By Jack Molitor
The Herald Bulletin
ANDERSON, Ind. —
Winter Storm Ion, which has dumped about a foot of snow on most of the state and encased the region in frigid, subzero temperatures for two days, has already been determined to be responsible for two deaths in Madison County.
Madison County Coroner Marian Dunnichay announced Tuesday that the body of 23-year-old Anderson resident Jordan Michael Hutton was found collapsed in the snow about 3 p.m. in the 2800 block of North County Road 350 West. Dunnichay said the cause of death was definitely weather-related.
“He last spoke with family members Sunday night. He left home in a car, which left the road for an unexplained reason, and was found on Cross Street. He was probably trying to walk back home and succumbed to the cold,” Dunnichay said.
Dunnichay said an autopsy cannot be done for at least two days, but that Hutton definitely died because of exposure to the cold.
“We estimate he had been exposed to the elements for 30 to 36 hours,” she said.
Hutton was the second storm-related death in the county since Sunday. The combination of the heavy snow and cold temperatures was also blamed for the death of 66-year-old David Garrett, who collapsed while shoveling snow. The Anderson man went outside Sunday night, and after some time, was found by his wife in the snow.
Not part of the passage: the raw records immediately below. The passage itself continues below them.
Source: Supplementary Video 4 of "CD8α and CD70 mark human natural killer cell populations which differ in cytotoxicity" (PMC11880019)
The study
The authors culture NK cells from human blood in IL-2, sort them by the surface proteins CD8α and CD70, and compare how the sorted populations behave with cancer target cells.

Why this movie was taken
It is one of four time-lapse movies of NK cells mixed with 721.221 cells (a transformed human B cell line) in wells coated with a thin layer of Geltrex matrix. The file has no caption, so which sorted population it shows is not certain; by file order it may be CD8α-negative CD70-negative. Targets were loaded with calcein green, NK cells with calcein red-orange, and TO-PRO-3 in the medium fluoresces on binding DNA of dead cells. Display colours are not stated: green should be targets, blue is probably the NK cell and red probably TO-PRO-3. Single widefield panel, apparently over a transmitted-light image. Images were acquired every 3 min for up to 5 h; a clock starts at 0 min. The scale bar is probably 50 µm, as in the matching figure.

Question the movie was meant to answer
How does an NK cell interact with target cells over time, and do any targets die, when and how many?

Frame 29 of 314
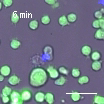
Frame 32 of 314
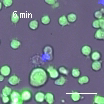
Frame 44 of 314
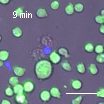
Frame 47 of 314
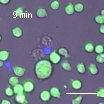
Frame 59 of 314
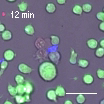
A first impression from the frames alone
Two corpse types: calcein-free cells that stain with probable TO-PRO-3, and calcein-free cells that keep a smooth outline and stay almost unstained. Seen: the first, second and fourth victims become granular ghosts and gain tint. The third loses calcein by 12 min, keeps a sharp rounded outline and is nearly unstained at 50 min. The fifth loses calcein by 36 min and also stays sharp-edged and pale. Stained and unstained corpses lie side by side in the same images, so display scaling cannot be the sole cause. Established: the two dyes differ in size, charge and direction of movement, and cells can repair perforin-type membrane damage. Inference: the pale cells may have been briefly permeable, lost calcein, then resealed or stayed only weakly leaky, with granzymes perhaps finishing the death. A dye-free pale cell may therefore not be fully lysed. Blocked DNA access, DNA loss or focus could also explain it.

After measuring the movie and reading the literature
Killed cells take up death dye very unevenly
Of five cells that die around one killer cell, one large corpse keeps a sharp edge and some of its live-cell dye and barely takes up the death dye for 38 minutes, but whether its membrane resealed, leaks slowly or hides its DNA was not tested.

Untested first: no dye was added late, no detergent was used, and only merged 104-pixel display movies exist. Resealing, slow leak and blocked DNA access cannot be told apart here.

What is seen. Five B-lymphoma targets die around an NK cell in 18 time points. A second NK cell comes close at about 33 min, so the fifth death is less surely the same killer's. At the last usable points red excess is 38 and 35 in the first and second victims, 14 in the fourth, 9 in the fifth and 5.5 in the third. They differ within one image, so display scaling is not the cause. One of five, the third, is nearly unstained for 38 min. Two of five, the third and fifth, keep darker, sharper edges.

What goes against two types. The fifth was watched for only 14 min and at that age is no paler than the fourth. The third is not calcein-free: its green excess declines from 15-20 to about 8, and red rises slowly. Its slope differs from the fourth's by only about 1.6 standard errors, and their values overlap when discs are moved. At 44 min the fourth even reads lower, where the blue NK cell overlaps it.

What goes against a simple continuum. Edge sharpness splits 2 from 3, nearly without overlap. Of four pale corpses followed for about 24 min or more in three movies, only one turned clearly red (Video 3, from 3 to 33 over about an hour); three stayed low. Pale as a stage before red therefore rests on one clear example. A weakly red corpse already present in Video 2 shows that staining can be weak for other reasons.

In print. Fig. 5A draws grey then red and ends time to kill at grey; Fig. 5B shows the third victim as kill 3 in the CD8α+CD70+ row. The paper does not measure staining delay. PMC2980494 already reports slow partial and instant complete calcein loss in NK victims; PMC3171411 reports DNA-dye exclusion after perforin. What is left is the pairing of the two dyes in the same corpses, in few cells.

I favour a graded difference in leakiness at about 50%, with resealing at about 20%. For these movies only: a calcein-poor target without TO-PRO-3 in the first half hour is not thereby shown to be alive, nor to be fully lysed.

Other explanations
1. Transient hole, then resealing (about 20%). For: V3 keeps a sharp edge and some calcein and stays nearly unstained; 3 of 4 long-followed pale corpses stay low. Against: V3's green keeps falling and red rises slightly, so it is not fully sealed. Untested; 3 min sampling hides brief influx.
2. Residual calcein or display mixing masks red (about 10%). For: V3 was near-saturated green (247-252) before death and R-G stays negative. Against: R-B is low too, and P2 stains clearly with G-B 14-20.
3. Focus, size or DNA access (about 15%). For: V3 is large (edge radius about 7 px against 5-6); widefield 10x. Against: its edge is sharp beside stained corpses, so gross defocus is unlikely; DNA access is untested.
4. A truly distinct death route, such as apoptotic rather than lytic (about 5%): the edge split fits; no caspase or granzyme marker.
V5 is explained by short follow-up. Global display scaling is rejected: corpses differ within one image.

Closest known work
Nearest: PMC2980494 (opened). NK killing of 293T in microwells, 117 events: partial calcein drop then slow leak, about half with blebbing, against near-instant complete loss with swelling and bursting (about 30%). Same: two lysis speeds, residual calcein. Differs: no impermeant DNA dye in the passages read, other target line, and the smooth V3 does not bleb. Left as new: pairing calcein loss with later DNA-dye uptake in the same corpses, here 1 clear low-staining victim of 5.
PMC3171411 (opened): perforin doses that deliver granzyme leave targets excluding propidium iodide and Sytox Green. Purified perforin, no calcein-loss corpse.
PMC8984481 (opened): review of perforin-triggered repair and recovery; plausibility only.
PMC8008054 (opened): similar calcein/To-Pro-3 assay with 721.221; passages read do not compare stained and unstained corpses.
PMC3464457 (opened): slope of calcein loss indicates rate of death.
PMC4820656, PMC13017253 (opened): method background.
PMC6122987: search hit, not opened.

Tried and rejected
R-G alone: confounded by residual green, so R-B was used beside it; R-B is spoiled by overlapping NK blue, so V3 at 24-30 min was dropped from the fit. Disc shift and resize done; ranges of V3 and V4 overlap. Comparing V1-V5 with the bright dead cell in Video 3 withdrawn, because display scaling differs between movies; within Video 3 that cell is 96-104 against at most 33 for the three victims measured. The weakly red dead cell in Video 2 (14-20) shows that even cells dead from the start can stain weakly. V5 as a second unstained case rejected on age. Tracking all Video 1 victims abandoned.

He was transported to Community Hospital and pronounced dead of a heart-related issue at 6:17 p.m., according to Dunnichay.
“It was early in the evening, so it wasn’t so much the temperature as the weight of the snow and the strain on his heart,” Dunnichay said. “Unless you’re in good shape, it’s not the safest thing to be done. It’s heavier than most people think, and it was still below freezing, so that puts an extra strain on your respiratory system. I’d say it was definitely weather-related.”
A third death isn’t believed to be directly related to the weather. On Sunday, 45-year-old David Hurd of Anderson was found on a back porch enclosure at his home in the 2000 block of Fletcher Street. While the porch was cold because of the outside temperatures, Dunnichay said the death was ruled natural because Hurd had a deadly heart attack before anything weather-related could happen.
Since the start of the storm, the emergency room at St. Vincent Anderson Regional Hospital has been very busy, said St. Vincent spokeswoman Marlene Carey. The hospital has handled 11 fall injuries and one cardiac incident since the start of the storm.
In the wake of the deaths, county officials are urging residents to exercise caution, even as temperatures rise throughout the week. Madison County Emergency Management Agency spokesman Todd Harmeson said anyone who shovels snow should take regular breaks, and if you don’t need to be outside, you shouldn’t be.
Anderson Police Department spokesman Joel Sandefur said that if you go outside for any reason, you should let someone else know so they can check on you quickly.
“Even if you’re just going across the street, make sure someone knows you’re out in case you fall or get hurt. Pace yourself outside,” Sandefur said.